So, according to Brazil's Finance Minister, we are in the midst of an international currency war. Some observers worry that trade wars will now follow.

Well, I did say that exchange rate policy was going to be a major theme this year. As well as the ongoing crisis in the euro area, we have had a resumption of the contentious debate over the future of China's exchange rate.

The latter has now flared up again. China's move earlier this year to allow the RMB to appreciate has delivered change so modest that it has failed to placate an increasingly impatient Washington. The game of currency Kabuki – seen recently in the quite blatant timing of currency moves to try to head-off US political pressures – is reaching its limits. President Obama has now made very public his views on the need for a stronger RMB, and on Wednesday, the US House of Representatives voted to give the Obama Administration expanded authority to levy tariffs on nearly all Chinese imports to the US. For its part, Beijing continues to deny that the RMB is the problem (more on that in a follow-up post).

If Brazil's Guido Mantega is right, and we are now in the middle of a series of competitive devaluations, what does that mean for the world economy? The pessimistic view is that we would be in danger of re-running the destabilising, beggar-thy-neighbour policies of the 1930s.
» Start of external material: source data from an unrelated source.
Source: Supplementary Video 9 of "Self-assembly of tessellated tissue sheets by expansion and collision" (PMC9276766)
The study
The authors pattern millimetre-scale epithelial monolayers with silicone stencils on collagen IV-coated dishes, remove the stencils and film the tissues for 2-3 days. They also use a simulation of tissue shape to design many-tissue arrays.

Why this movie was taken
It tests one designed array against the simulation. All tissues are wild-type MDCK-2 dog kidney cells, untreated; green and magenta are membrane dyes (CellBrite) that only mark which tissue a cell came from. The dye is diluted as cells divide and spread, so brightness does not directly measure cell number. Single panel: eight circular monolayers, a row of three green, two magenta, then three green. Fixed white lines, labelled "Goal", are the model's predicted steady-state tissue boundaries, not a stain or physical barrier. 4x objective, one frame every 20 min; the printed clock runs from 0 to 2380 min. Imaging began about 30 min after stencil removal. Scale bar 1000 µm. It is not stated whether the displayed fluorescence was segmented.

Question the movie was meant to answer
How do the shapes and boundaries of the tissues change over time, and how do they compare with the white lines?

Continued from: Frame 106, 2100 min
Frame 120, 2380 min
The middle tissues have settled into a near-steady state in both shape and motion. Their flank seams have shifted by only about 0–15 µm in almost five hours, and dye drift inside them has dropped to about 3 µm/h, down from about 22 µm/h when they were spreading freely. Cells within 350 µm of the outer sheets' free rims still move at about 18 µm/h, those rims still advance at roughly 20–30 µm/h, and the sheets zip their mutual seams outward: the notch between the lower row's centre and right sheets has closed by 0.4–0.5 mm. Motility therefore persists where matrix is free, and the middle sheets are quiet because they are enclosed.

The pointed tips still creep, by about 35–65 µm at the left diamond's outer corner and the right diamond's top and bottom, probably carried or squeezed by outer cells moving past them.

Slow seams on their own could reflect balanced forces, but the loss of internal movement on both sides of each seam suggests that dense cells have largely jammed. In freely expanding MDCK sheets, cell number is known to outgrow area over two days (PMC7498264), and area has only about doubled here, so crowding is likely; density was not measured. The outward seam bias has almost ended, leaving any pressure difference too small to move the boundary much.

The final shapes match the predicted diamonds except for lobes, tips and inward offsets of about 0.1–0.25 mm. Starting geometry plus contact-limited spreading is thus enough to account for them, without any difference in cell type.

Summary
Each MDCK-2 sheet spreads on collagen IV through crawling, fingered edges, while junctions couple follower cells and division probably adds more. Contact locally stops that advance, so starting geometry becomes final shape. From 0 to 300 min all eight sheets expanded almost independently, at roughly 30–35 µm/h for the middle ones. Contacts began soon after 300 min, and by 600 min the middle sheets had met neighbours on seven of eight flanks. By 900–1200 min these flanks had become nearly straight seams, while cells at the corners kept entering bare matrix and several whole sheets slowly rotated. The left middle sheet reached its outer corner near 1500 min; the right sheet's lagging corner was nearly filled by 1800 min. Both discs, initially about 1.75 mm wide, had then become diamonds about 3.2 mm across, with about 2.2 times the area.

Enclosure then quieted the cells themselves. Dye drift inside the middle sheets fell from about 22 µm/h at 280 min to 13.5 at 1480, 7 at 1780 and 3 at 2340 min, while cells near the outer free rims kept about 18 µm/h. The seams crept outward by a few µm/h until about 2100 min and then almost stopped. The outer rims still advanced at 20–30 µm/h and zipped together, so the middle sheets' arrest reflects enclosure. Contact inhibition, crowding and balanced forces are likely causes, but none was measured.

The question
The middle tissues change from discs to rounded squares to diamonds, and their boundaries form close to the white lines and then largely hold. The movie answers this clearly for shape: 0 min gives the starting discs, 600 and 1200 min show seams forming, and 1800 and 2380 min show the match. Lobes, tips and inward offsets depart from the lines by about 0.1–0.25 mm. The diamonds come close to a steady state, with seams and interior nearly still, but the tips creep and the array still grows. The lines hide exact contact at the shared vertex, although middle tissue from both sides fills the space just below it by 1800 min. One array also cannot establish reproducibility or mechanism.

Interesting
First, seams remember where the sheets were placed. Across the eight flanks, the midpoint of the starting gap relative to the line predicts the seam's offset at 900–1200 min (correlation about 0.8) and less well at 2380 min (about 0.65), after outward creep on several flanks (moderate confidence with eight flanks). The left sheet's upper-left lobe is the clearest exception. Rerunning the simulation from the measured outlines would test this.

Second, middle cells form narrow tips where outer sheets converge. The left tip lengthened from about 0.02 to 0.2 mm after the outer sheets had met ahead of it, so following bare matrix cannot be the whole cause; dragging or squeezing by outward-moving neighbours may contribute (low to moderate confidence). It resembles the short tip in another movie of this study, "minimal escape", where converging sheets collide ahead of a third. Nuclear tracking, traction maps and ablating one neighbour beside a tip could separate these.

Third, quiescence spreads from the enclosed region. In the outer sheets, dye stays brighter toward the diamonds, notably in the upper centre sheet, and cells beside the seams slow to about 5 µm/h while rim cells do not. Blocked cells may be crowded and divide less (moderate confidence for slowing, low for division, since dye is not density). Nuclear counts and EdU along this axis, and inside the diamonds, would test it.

A more optimistic take is that competitive devaluations deliver a form of uncoordinated monetary easing that can support activity in the depressed developed world. That may right, but as the US-China spat highlights, any benefits would have to be set against the risk of triggering a major rise in protectionism and, as a result, a deterioration in the health of the US-China relationship more generally.

It follows that dealing with the world's exchange rate problems should be high on the agenda at the upcoming G-20 meeting in November in Korea. But finding a compromise is not going to be easy. 

Several commentators have noted that we recently passed the 25th anniversary of the Plaza Accord, and expressed a hope that the G20 could yet deliver something similar. Unfortunately, Plaza is not a particularly helpful example. For a start, there is plenty of disagreement over whether it actually worked in the way its supporters claim. Then there is the fairly common (albeit disputed) view that Plaza was bad news for Japan's economy, and that China should not repeat Tokyo's mistakes. And finally, there is a big difference between the G5 (as it was when Plaza was signed) and the G20: the former is a club of relatively like-minded rich countries, while the latter is much more diverse in terms of membership and interests.

International economic cooperation and policy coordination was problematic enough at the time of the Plaza Accord; it looks even harder now.